Noteworthy

  • By Riley Redgate
  • Harry N. Abrams
  • 400 pp.
  • Reviewed by Monica Hogan
  • July 1, 2017

A young girl struggles to stand out while hiding in plain sight.

Noteworthy

Riley Redgate’s young-adult novel Noteworthy uses the competitive world of a cappella singing to explore universal coming-of-age themes such as pursuing dreams, crafting identity, and yearning to belong.

Budding singer Jordan Sun craves the spotlight, but she’s not above fading into the background when people speculate about why she broke up with her boyfriend, or why she doesn’t have the money to keep pace with the rest of her boarding-school cohort.

A Chinese-American scholarship student studying theater at a prestigious arts school in Upstate New York, Jordan needs a starring role in a major production to fill out her résumé and to prove to her mother that flying back and forth from San Francisco is worth the expense to a family with a history of relying on food stamps.

But at the start of her junior year, Jordan is passed over once again for even a walk-on role in the high school musical. The only opportunities left to her are for Greek monologues and experimental one-act plays.

When Jordan sees a call for an opening in a boys’ a cappella group called the Sharpshooters, she decides she has nothing to lose. She borrows a wig and a set of male clothes from the drama department, lowers her voice, calls herself a boy named Julian, and auditions as a tenor 1.

After she’s initiated into the group, she’s determined to pose as a boy long enough to help the Sharpshooters win a spot touring Europe with a celebrated pop star. The school-wide a cappella competition is slated for early December.

Cue the ticking clock.

Maintaining her charade for three months requires unbelievably good fortune, but the author does a good job of giving Jordan cover. By the luck of the draw, Jordan wins a coveted single dorm room for the year. She takes theater classes in the halls of campus opposite those of the music department, where most of the boys in the a cappella group study. And she hasn’t maintained close ties with her former female roommates. Perhaps nobody from one world will recognize her in the other.

The trope of girl posing as boy is tried and true, with tales told by everyone from Shakespeare (As You Like It) to Isaac Bashevis Singer (Yentl the Yeshiva Boy). In posing as Julian, contemporary Jordan receives aid that her predecessors didn’t have access to; namely, online crossdressing tips.

After she does a search for ways to flatten her chest, Jordan finds herself on a site for transgender youth transitioning from female to male. Her first reaction is the guilt of voyeurism and appropriation. “I felt like I’d edged into a place that was not mine,” she says.

She worries that if she’s caught in a lie, other members of the a cappella group might carry their anger at her “over into a situation with someone trans who was just living their life.” Her art-school classmates are so overwhelmingly liberal, however, that she can’t imagine anyone on campus having such a reaction.

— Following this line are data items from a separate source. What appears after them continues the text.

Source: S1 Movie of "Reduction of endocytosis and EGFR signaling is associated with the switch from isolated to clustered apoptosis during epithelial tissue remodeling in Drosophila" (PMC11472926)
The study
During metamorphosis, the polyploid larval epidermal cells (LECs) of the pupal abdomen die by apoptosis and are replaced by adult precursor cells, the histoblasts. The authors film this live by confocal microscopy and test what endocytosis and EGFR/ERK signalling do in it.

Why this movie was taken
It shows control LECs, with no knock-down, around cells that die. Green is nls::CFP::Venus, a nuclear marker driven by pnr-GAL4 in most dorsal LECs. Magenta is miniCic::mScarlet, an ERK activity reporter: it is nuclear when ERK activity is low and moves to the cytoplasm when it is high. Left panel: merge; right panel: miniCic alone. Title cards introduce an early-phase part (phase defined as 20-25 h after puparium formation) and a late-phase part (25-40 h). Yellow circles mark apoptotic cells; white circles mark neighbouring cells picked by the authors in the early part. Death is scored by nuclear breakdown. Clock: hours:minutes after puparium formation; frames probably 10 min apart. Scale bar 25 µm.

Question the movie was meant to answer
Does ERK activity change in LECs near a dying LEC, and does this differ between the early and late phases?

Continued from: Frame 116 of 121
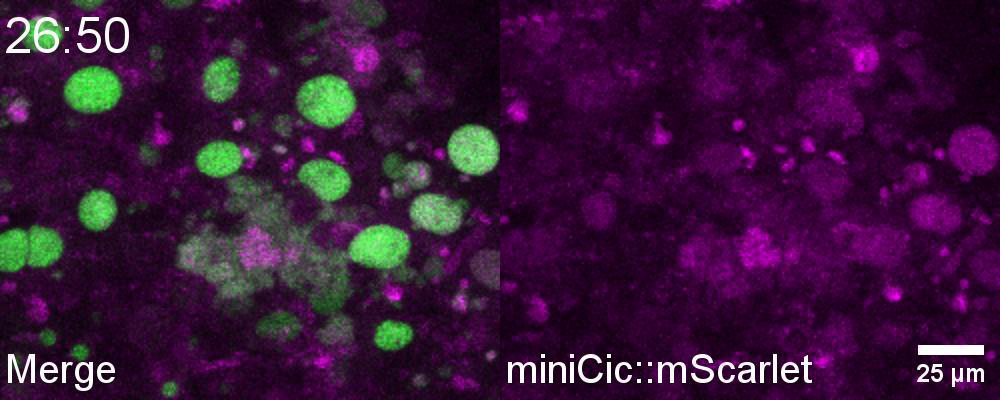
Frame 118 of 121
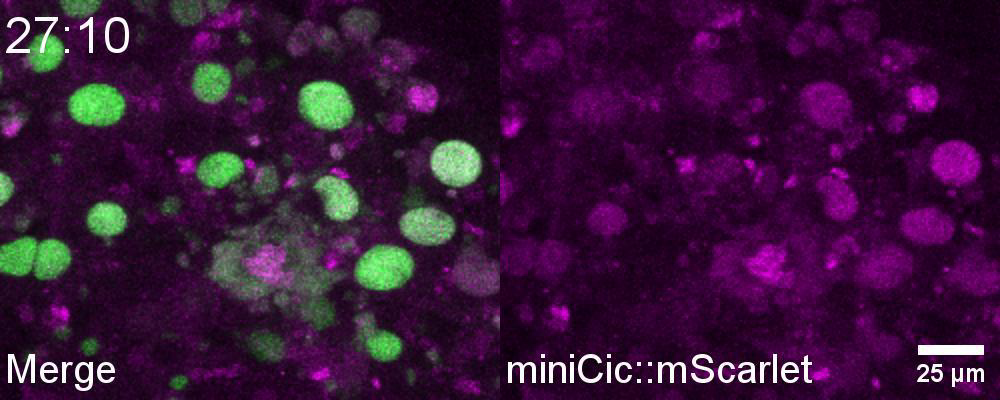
ERK activity is falling again in LECs around the death site. The LEC with the bean-shaped nucleus, just above and to the right of the remains, and the one to the left return to about their 24:40 level of nuclear miniCic, after losing more than half of it by the time the cluster died. The large upper LEC recovers only partly, the upper of the two farther-right LECs brightens strongly, and the large right-hand LEC barely changes. Their nls::CFP::Venus does not rise in parallel, so focus alone is unlikely. Some late-phase LECs therefore complete an ERK pulse of about 1.5 hours, much like the early one; what is missing is a pulse among the six nuclei that died.

The dead mass keeps contracting, from about 65-70 to 50-60 µm across, as its upper lobe and left edge withdraw around the miniCic-rich clump. Nuclei on the left and far right still move inward, consistent with gap closure. The bean-shaped nucleus is now a crescent, hollowed on the side facing the remains, probably by local pressure or pulling; it retains its marker, so this is not yet death.

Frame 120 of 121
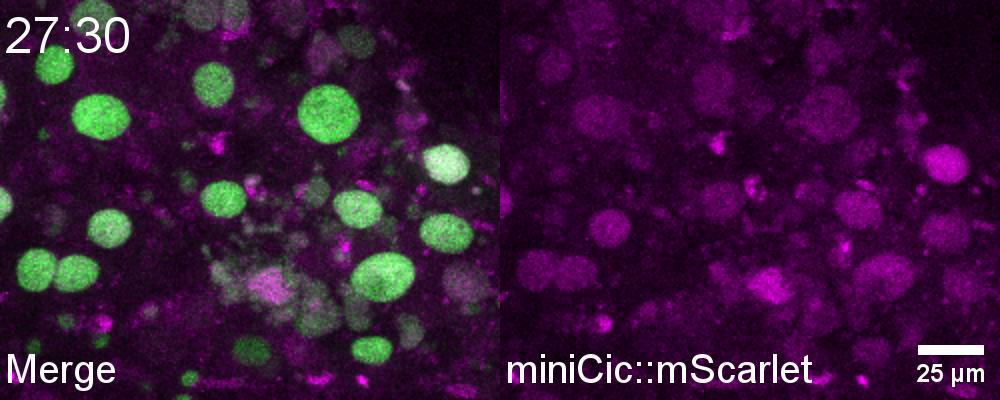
The dead mass is now breaking into apoptotic fragments. Its hazy upper part thins into scattered granules, while rounded bodies separate on the side toward the large right-hand LEC. The miniCic-rich clump stays in place and becomes more compact, which still fits a hemocyte holding remains but does not establish it.

The crescent nucleus fills out into an oval within 20 minutes and keeps both reporters. Its hollow was therefore reversible deformation, probably from pressure or pulling by the contracting mass, and not early death. It also shifts about 8 µm away from the remains, as does the lower of the two farther-right LECs, while the left-hand pair moves about 8 µm inward, so closure is uneven. The upper farther-right LEC moves inward, and its nucleus becomes smaller and richer in miniCic.

ERK recovery is not uniform either. The left-hand pair and the LEC to the left gain nuclear miniCic, but the upper LEC, only partly recovered, and the lower farther-right LEC dim again by 27:30 with strong nuclear marker. ERK may be rising again in them. The upper nucleus also enlarges by about 30%, which could dilute miniCic, though its marker falls only 5%.

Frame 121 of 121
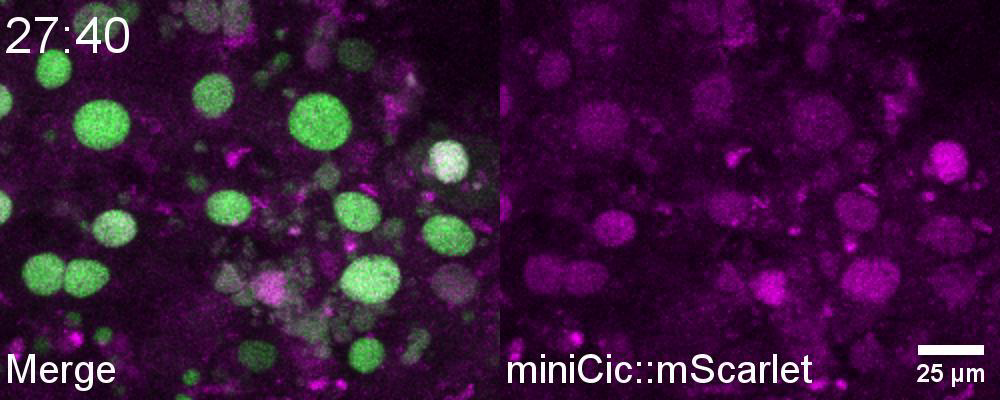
ERK activity is diverging among LECs around the disintegrating mass. The large right-hand LEC regains strong nuclear miniCic, so its ERK is probably falling, while the oval nucleus just above it, formerly the crescent, dims with its marker intact. The upper LEC stays low. One 10-min step cannot establish a new pulse.

Gap closure continues: the large right-hand nucleus moves about 4 µm and the left-hand pair 3-4 µm toward the remains. The dead mass crumbles further around the persistent miniCic-rich clump. The upper farther-right LEC is rounder and compact, still strongly nuclear for miniCic, with marker haze growing around it, possibly an early leak and next death, but the movie stops here.

Overall, one early death was surrounded by a transient ERK pulse, whereas six late nuclei collapsed together without one. All eight uncircled late LECs that could be followed nevertheless lost about half or more of their nuclear miniCic around these deaths, and most regained it. Survivors thus pulsed in both examples, and if the six shared one cytoplasm they may count as one death. The movie is compatible with losing the pulse permitting clustered death but does not prove it.

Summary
The pupal epidermis removes larval epidermal cells (LECs) by apoptosis while the remaining sheet closes each gap. Active ERK drives miniCic out of the nucleus, so an emptied but intact nucleus reports signalling.

In the early part (from 20:30; later times assume 10-min frames), LECs lost nuclear miniCic in a sweep from left to right, half-emptying between about 21:10 and 22:00, while the circled LEC stayed miniCic-rich. Its nucleus began to leak at about 21:50 and its body fragmented by about 23:10. Most responding LECs then regained nuclear miniCic, each nucleus staying below half-level for about 1-1.5 hours. Some nuclei then shifted toward the remains.

In the late part, six circled nuclei kept moderate miniCic from 24:40, packed into two trios, then leaked nls::CFP::Venus almost together at 26:00-26:10. By 26:40 their edges were gone. The mass contracted and was fragmenting by 27:30, while several surrounding nuclei moved inward. The surrounding, uncircled LECs lost nuclear miniCic, mostly lowest around 26:00-26:30, and most regained it.

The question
Partly. Early neighbours show a clear, transient ERK rise: compare frame 22 with frames 50-54 (miniCic lost from intact nuclei) and 59-61 (miniCic regained). In the late part, none of the six nuclei emptied its miniCic before breaking down together (frames 83-112); the loss at frames 113-114 follows nuclear breakdown. Their starting level, as displayed, was similar to that of the early responders, so an equal rise should have been visible. Among cells that die together, the pulse is missing, as the authors propose.

However, the LECs around the late cluster did respond: all eight that could be followed lost about half or more of their nuclear miniCic, and seven regained at least half of that loss (frames 103-121). The contrast shown is therefore between LECs that pulse and survive and LECs that do not and die, more than a general loss of the response. There is one example per phase, a second late death near the upper LEC complicates the source, and nothing tests whether losing the pulse causes clustering. EGFR itself is not measured.

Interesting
1. The six late nuclei shifted and broke down within one continuous haze that retracted as a single body (frames 112-116); four nuclei do much the same in the *shi* TS part of S2 Movie. LECs may have fused, as larval epidermal cells do around wounds (PMC479041), so one shared cytoplasm, not six decisions, would explain the synchrony, and the true neighbours would be the cells that pulsed. Moderately sure; overlapping cells remain possible. Test with a membrane or junction marker, and by photoactivating a cytoplasmic protein in one cell.

2. Early neighbours began raising ERK 20-30 min before the LEC's nucleus leaked (frames 47-51), and the order of response followed position across the field, not distance from that cell. The doomed cell may signal before visible death, or a wave from elsewhere may have swept past it. Timing is fairly sure, cause unknown. Film a caspase sensor with miniCic over a wider field; block caspases or ligand release in single LECs; laser-cut junctions to test tension.

3. A miniCic-rich, marker-poor body sat at the late death site from about 26:00 and persisted, compacting, while the remains crumbled (frames 111-121). It could be a hemocyte lacking pnr-GAL4 and engulfing remains, or dense debris. Low confidence. Label hemocytes, then ablate them and measure clearance.

“Or anywhere, really. It was a strange thing to have an opinion on anyone else’s existence.”

As Julian begins to bond with the Sharpshooters and sees them as friends and individuals rather than merely a means to an end, Jordan feels another form a guilt, that of holding her true self back from those who are sharing themselves.

When a misunderstanding leads her friend to come out to her as gay, Jordan stays mum about her own gender and sexual fluidity. She’s constantly evaluating how she’s being perceived, how close she is to being found out.

The novel’s setting is lovely and detailed, with moody descriptions of an aging campus and its decades of meticulous upkeep and quiet disrepair. The Sharpshooters’ rival group, the Minuets, meets in a long-abandoned movie theater tucked into the woods on the far edge of campus, and there is real menace in the scenes that play out there.

But much of the danger implicit in the plot is of the protagonist’s own making: Will she be found out, and what will she lose if she is? In the backstory, far from Jordan’s day-to-day life but always on her mind, are her parents’ money struggles over rent increases and medical bills and lost jobs. The story’s one true villain is a legacy student who feels slighted when he loses a spot with the Sharpshooters and forever after seeks to avenge his perceived betrayal.

Julian enjoys an ease and a confidence as a male that Jordan never did as a girl. Under the rituals and routines of her new group, she finds a comfortable companionship, sneaking out late at night and drinking under the stars. On one such night, she finds that she and her new friends have “locked the world out, frozen time, trapped a little idyll in the isthmus of the hourglass.”

You can’t ask for much more from a teenage friendship. Or a good book.

Monica Hogan is a writer based in Rockville, MD. Her work is included in The Detroit Neighborhood Guidebook, out this summer from Belt Publishing.